**RECORDS SUPPLIED:**
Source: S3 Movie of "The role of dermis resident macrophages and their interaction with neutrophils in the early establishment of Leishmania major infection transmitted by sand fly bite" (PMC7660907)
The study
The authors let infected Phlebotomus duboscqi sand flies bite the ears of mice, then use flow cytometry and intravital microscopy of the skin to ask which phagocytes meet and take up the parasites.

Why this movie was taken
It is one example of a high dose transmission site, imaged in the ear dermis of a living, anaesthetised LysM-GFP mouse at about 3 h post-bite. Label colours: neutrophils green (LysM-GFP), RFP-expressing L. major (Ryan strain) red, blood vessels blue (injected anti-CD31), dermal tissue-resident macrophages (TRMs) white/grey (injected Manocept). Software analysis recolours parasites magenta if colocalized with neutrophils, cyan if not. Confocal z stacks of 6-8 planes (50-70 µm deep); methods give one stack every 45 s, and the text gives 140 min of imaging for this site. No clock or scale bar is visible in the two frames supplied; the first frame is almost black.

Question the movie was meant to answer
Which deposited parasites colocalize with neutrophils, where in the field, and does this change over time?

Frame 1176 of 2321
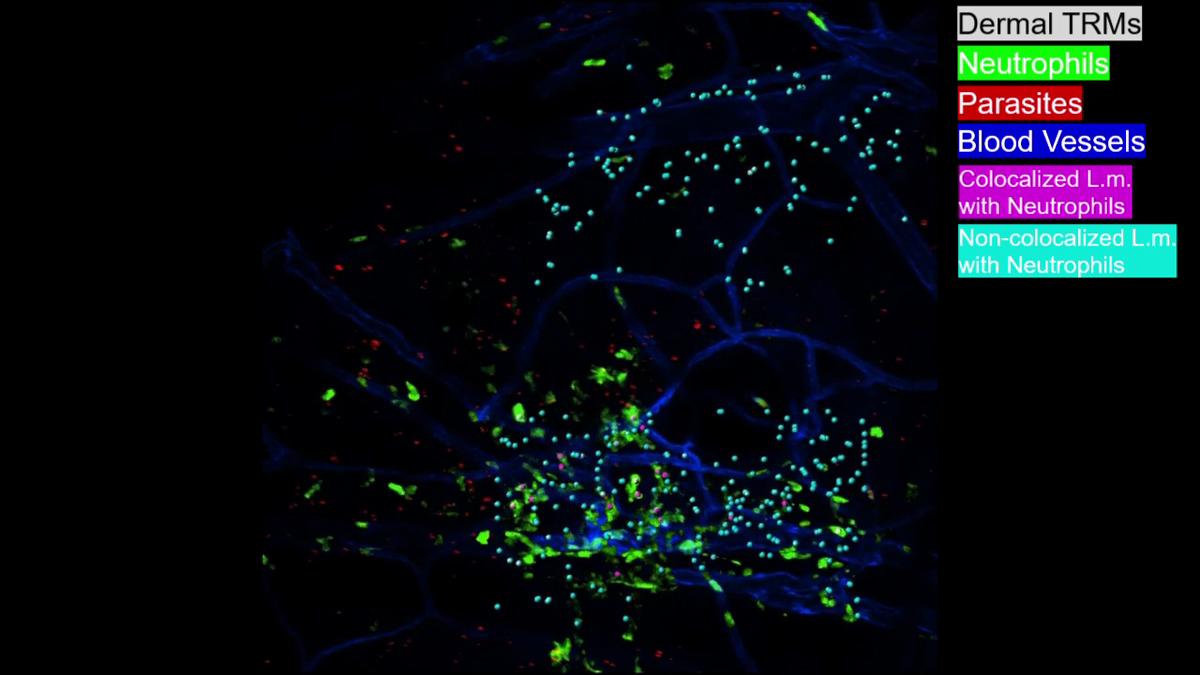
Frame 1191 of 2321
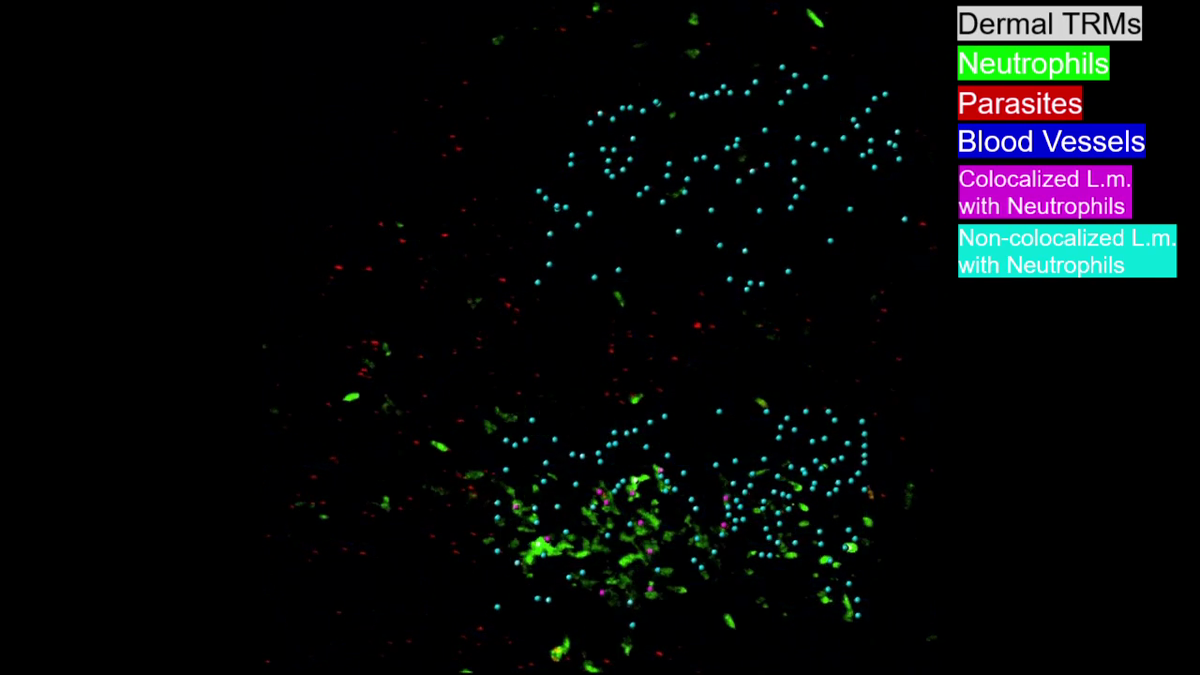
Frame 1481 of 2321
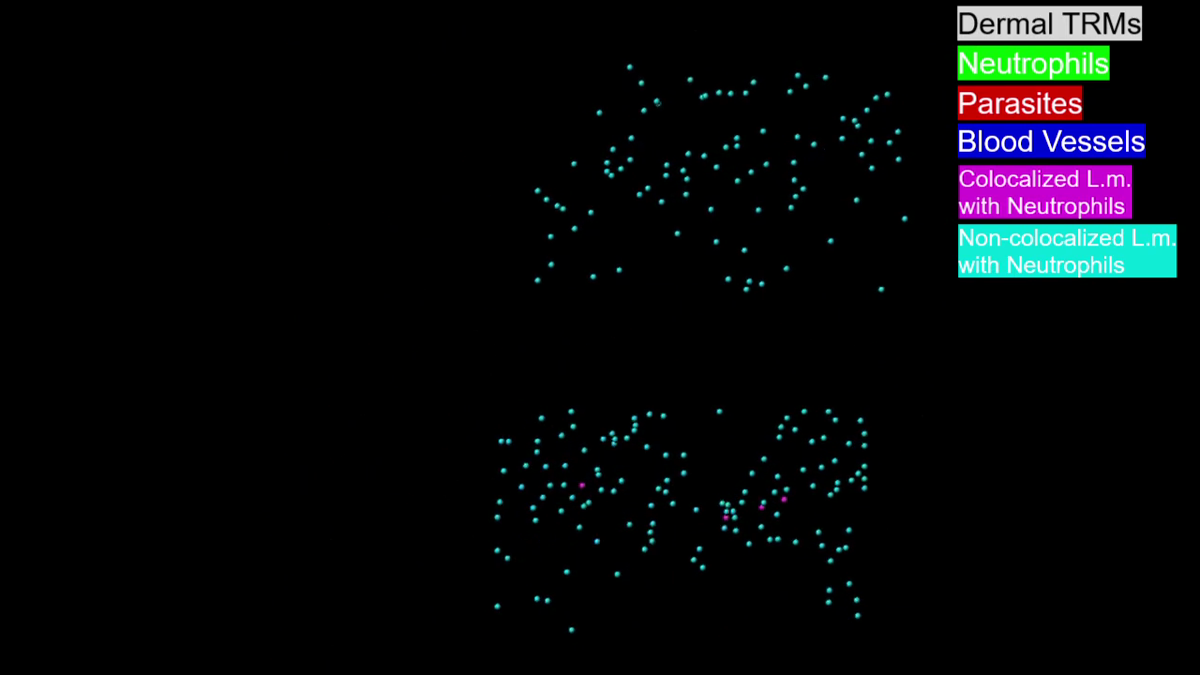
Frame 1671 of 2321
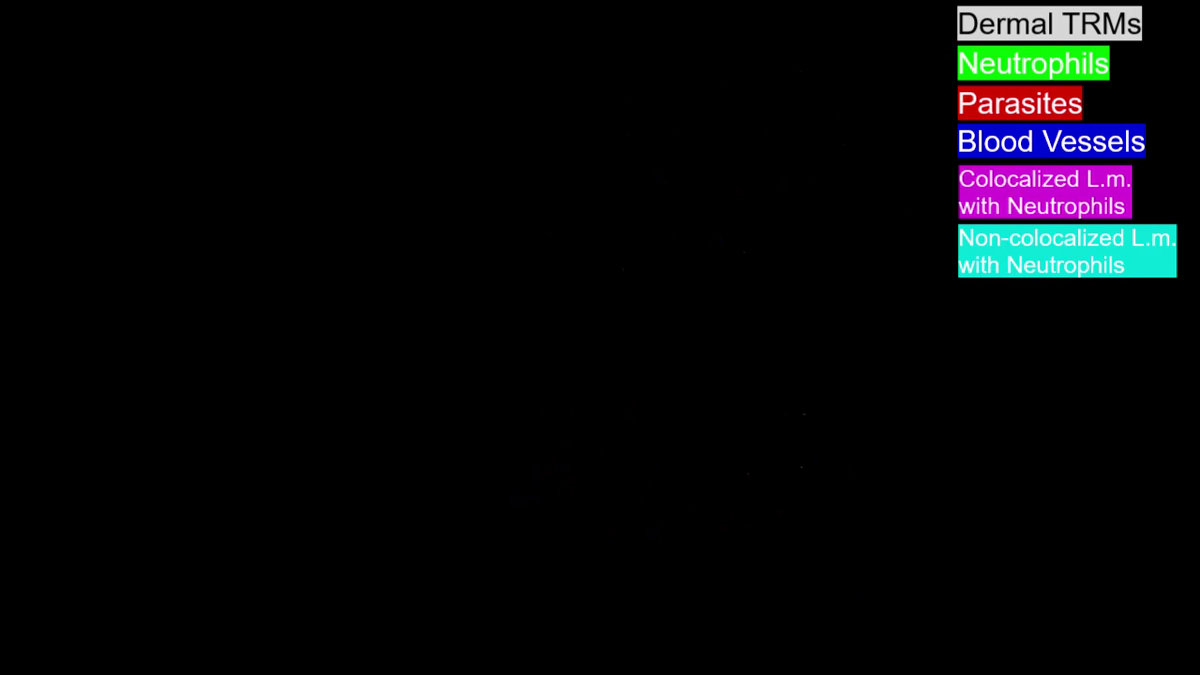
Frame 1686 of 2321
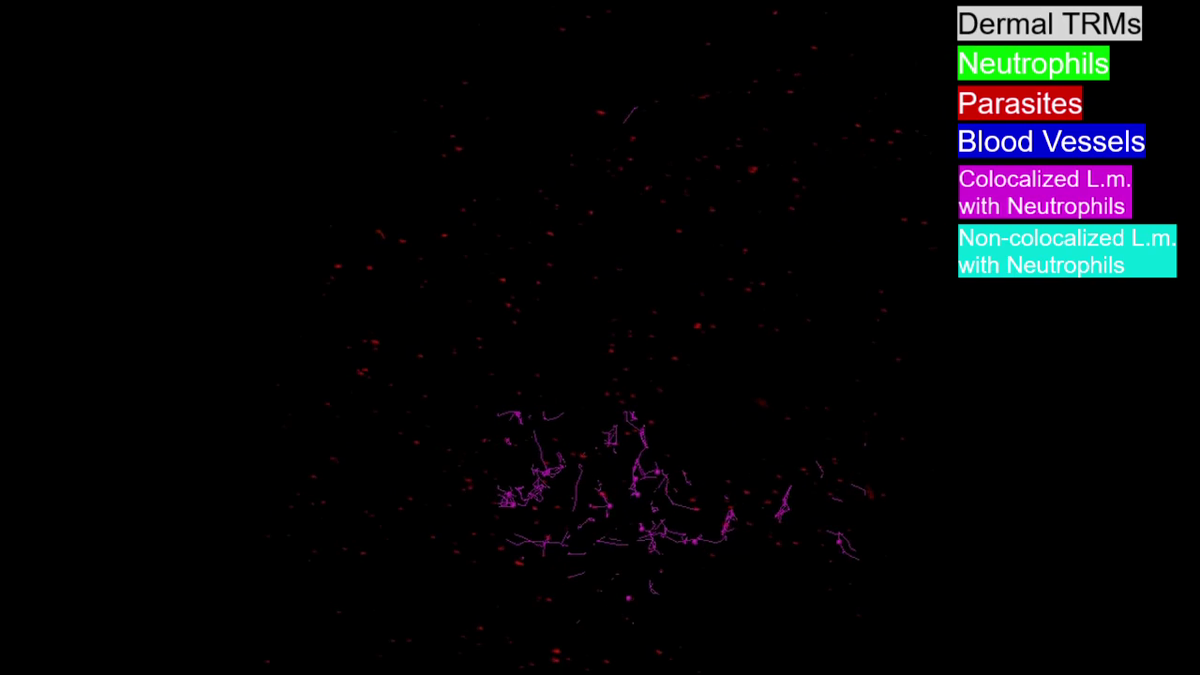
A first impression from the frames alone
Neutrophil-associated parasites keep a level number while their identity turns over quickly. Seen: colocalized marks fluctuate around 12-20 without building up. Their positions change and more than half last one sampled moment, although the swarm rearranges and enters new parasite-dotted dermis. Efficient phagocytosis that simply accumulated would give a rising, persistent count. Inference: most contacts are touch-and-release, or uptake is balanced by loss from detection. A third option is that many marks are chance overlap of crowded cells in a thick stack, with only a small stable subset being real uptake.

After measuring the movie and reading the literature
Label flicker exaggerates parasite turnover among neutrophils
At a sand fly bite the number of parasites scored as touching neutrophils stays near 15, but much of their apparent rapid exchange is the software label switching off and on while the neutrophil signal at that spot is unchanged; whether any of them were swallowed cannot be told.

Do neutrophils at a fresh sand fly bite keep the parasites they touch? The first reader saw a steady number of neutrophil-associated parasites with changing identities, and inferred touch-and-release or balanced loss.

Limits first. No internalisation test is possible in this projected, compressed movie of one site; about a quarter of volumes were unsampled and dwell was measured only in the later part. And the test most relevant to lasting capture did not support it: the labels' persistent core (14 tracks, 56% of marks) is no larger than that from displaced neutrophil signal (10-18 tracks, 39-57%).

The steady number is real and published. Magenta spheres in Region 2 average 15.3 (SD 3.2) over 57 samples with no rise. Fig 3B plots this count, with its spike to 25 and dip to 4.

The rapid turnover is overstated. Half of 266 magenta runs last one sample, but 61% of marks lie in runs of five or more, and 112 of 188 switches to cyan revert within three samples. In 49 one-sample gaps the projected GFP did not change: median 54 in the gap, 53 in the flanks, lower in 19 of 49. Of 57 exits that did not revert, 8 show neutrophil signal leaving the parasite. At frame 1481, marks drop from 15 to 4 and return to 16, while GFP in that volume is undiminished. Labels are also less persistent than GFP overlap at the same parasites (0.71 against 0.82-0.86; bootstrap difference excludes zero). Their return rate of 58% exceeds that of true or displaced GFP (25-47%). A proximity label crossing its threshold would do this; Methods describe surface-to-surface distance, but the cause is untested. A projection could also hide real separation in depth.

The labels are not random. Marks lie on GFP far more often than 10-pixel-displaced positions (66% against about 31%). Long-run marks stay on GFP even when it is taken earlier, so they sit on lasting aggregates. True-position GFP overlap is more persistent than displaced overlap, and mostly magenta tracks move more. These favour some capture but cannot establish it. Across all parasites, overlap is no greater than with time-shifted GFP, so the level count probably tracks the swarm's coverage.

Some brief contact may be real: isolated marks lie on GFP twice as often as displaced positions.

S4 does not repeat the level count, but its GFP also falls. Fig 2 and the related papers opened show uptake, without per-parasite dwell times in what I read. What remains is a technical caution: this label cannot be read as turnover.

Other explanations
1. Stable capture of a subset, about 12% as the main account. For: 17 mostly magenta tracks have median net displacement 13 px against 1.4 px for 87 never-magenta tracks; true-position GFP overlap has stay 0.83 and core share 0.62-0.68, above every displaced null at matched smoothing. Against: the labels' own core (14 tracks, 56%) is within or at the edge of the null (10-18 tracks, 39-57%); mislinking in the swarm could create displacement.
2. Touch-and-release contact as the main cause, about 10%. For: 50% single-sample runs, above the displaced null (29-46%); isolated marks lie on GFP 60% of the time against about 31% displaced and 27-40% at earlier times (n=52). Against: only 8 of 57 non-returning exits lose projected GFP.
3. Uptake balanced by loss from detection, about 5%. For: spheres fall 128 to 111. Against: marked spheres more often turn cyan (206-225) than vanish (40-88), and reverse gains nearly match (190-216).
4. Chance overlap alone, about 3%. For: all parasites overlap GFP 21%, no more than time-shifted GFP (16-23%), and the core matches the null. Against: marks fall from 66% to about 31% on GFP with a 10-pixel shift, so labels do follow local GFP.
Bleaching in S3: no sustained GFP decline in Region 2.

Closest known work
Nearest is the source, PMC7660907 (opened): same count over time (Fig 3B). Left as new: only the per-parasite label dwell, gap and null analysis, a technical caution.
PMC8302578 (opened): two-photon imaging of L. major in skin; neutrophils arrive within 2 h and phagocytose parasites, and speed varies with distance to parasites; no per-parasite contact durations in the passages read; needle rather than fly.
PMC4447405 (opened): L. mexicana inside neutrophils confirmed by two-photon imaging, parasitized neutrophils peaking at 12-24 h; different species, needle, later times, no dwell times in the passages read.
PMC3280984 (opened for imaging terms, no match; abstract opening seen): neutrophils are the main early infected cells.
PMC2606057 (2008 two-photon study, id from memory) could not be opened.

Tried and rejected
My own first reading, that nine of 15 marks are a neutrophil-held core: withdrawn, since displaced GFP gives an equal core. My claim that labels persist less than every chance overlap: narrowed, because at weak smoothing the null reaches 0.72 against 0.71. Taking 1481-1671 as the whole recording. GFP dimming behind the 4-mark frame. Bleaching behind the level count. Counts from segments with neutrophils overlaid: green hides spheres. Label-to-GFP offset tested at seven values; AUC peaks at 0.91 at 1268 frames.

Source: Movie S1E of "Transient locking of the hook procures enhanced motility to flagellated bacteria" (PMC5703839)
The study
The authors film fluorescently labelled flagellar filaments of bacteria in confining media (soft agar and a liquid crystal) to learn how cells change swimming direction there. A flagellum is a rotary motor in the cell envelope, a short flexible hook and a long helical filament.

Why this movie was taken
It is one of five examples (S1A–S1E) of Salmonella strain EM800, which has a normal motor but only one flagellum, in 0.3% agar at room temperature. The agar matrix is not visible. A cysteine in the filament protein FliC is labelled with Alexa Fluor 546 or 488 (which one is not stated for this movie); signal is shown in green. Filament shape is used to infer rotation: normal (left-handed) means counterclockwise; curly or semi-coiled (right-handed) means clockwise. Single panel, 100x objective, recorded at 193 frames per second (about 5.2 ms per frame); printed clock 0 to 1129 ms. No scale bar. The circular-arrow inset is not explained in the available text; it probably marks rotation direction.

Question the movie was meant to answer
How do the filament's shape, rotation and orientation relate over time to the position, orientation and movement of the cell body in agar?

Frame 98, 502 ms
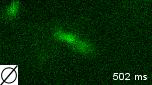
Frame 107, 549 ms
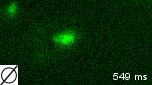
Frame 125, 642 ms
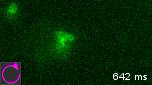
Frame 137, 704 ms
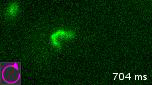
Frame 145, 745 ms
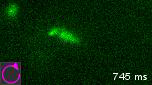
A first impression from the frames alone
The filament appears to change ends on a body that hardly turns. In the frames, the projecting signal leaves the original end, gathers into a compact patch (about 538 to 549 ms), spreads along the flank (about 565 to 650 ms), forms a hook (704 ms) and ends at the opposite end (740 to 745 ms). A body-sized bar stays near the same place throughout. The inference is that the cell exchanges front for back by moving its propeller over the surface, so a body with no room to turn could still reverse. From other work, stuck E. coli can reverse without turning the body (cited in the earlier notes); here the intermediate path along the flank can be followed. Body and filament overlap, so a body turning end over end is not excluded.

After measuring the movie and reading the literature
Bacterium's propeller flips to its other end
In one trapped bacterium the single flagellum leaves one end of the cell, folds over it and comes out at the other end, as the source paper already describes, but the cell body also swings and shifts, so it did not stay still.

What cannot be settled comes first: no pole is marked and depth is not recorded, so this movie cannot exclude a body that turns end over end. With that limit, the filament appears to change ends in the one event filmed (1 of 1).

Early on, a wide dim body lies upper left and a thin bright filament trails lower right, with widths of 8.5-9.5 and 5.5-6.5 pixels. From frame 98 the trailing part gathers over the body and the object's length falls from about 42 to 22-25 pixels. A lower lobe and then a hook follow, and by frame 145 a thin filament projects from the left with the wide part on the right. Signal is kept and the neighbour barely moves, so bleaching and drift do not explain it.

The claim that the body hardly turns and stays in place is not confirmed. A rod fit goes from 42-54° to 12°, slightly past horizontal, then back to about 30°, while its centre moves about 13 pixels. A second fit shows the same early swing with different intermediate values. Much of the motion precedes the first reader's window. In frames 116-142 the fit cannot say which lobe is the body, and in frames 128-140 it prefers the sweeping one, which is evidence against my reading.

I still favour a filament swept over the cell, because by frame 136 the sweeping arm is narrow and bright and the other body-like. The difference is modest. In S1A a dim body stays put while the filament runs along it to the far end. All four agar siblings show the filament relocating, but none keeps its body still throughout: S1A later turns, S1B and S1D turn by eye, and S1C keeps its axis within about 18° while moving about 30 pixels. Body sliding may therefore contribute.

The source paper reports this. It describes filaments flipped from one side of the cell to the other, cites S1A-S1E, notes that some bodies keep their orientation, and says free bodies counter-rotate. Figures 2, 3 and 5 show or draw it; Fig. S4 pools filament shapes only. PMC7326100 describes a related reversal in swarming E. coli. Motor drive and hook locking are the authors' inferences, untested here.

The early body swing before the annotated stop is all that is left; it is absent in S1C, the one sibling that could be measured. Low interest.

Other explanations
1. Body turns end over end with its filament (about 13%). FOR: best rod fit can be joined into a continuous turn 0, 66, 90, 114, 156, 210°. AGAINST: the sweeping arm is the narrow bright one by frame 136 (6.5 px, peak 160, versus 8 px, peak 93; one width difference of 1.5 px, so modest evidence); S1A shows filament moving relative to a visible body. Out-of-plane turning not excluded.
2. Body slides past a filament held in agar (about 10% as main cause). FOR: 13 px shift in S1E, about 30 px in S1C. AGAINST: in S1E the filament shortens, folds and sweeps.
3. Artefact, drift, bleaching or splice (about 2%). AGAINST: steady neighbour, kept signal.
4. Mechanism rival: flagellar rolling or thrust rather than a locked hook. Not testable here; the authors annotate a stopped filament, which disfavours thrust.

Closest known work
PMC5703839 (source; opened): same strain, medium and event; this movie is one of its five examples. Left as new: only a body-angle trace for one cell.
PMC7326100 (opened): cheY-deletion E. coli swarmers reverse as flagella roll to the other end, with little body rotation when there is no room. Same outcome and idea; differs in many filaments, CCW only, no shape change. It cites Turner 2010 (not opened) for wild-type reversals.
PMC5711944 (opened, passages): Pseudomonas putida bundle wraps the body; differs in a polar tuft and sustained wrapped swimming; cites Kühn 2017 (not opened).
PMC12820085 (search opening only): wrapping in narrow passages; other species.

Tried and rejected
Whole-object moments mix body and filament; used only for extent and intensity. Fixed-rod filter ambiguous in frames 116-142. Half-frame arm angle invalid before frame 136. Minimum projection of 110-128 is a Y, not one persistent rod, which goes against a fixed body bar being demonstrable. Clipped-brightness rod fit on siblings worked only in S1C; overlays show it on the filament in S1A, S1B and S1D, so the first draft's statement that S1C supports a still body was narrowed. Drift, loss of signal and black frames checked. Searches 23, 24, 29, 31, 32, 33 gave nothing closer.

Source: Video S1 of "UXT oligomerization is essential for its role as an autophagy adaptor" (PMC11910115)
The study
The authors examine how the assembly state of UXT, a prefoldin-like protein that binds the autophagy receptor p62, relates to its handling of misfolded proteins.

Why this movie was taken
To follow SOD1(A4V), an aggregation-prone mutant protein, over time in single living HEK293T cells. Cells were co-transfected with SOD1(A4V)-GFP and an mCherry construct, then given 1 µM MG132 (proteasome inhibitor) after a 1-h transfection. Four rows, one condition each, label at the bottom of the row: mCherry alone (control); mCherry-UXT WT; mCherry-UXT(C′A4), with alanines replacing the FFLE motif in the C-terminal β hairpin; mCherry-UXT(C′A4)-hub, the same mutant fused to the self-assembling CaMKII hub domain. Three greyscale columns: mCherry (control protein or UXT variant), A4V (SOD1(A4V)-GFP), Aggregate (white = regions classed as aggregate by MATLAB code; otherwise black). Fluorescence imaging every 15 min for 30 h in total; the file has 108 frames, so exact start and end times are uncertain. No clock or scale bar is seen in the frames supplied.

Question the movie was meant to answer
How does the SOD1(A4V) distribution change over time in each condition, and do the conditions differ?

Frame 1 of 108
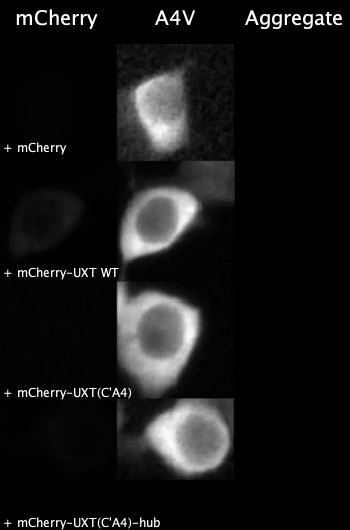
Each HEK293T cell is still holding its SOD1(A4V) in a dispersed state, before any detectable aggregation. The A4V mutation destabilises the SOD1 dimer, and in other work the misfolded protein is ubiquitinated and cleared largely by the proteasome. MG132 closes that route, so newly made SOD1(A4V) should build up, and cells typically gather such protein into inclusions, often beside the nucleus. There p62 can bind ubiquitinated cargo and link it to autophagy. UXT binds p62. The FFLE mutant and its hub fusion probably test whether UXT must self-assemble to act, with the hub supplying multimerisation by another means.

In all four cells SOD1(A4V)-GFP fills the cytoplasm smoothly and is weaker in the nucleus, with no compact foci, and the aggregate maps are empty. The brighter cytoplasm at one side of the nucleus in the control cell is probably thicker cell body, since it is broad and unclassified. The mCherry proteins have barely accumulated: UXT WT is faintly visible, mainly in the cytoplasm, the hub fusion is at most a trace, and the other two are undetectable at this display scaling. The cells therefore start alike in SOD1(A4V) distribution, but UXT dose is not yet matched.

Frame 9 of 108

**WORK TO BE COMPLETED:** Given the listing above, retype only the span of lines from the line with "Frame 1481 of 2321" up to and including the line with "Frame 1686 of 2321", exactly as it stands and without pictures.

**EXERCISE RESPONSE:**
Frame 1481 of 2321
Frame 1671 of 2321
Frame 1686 of 2321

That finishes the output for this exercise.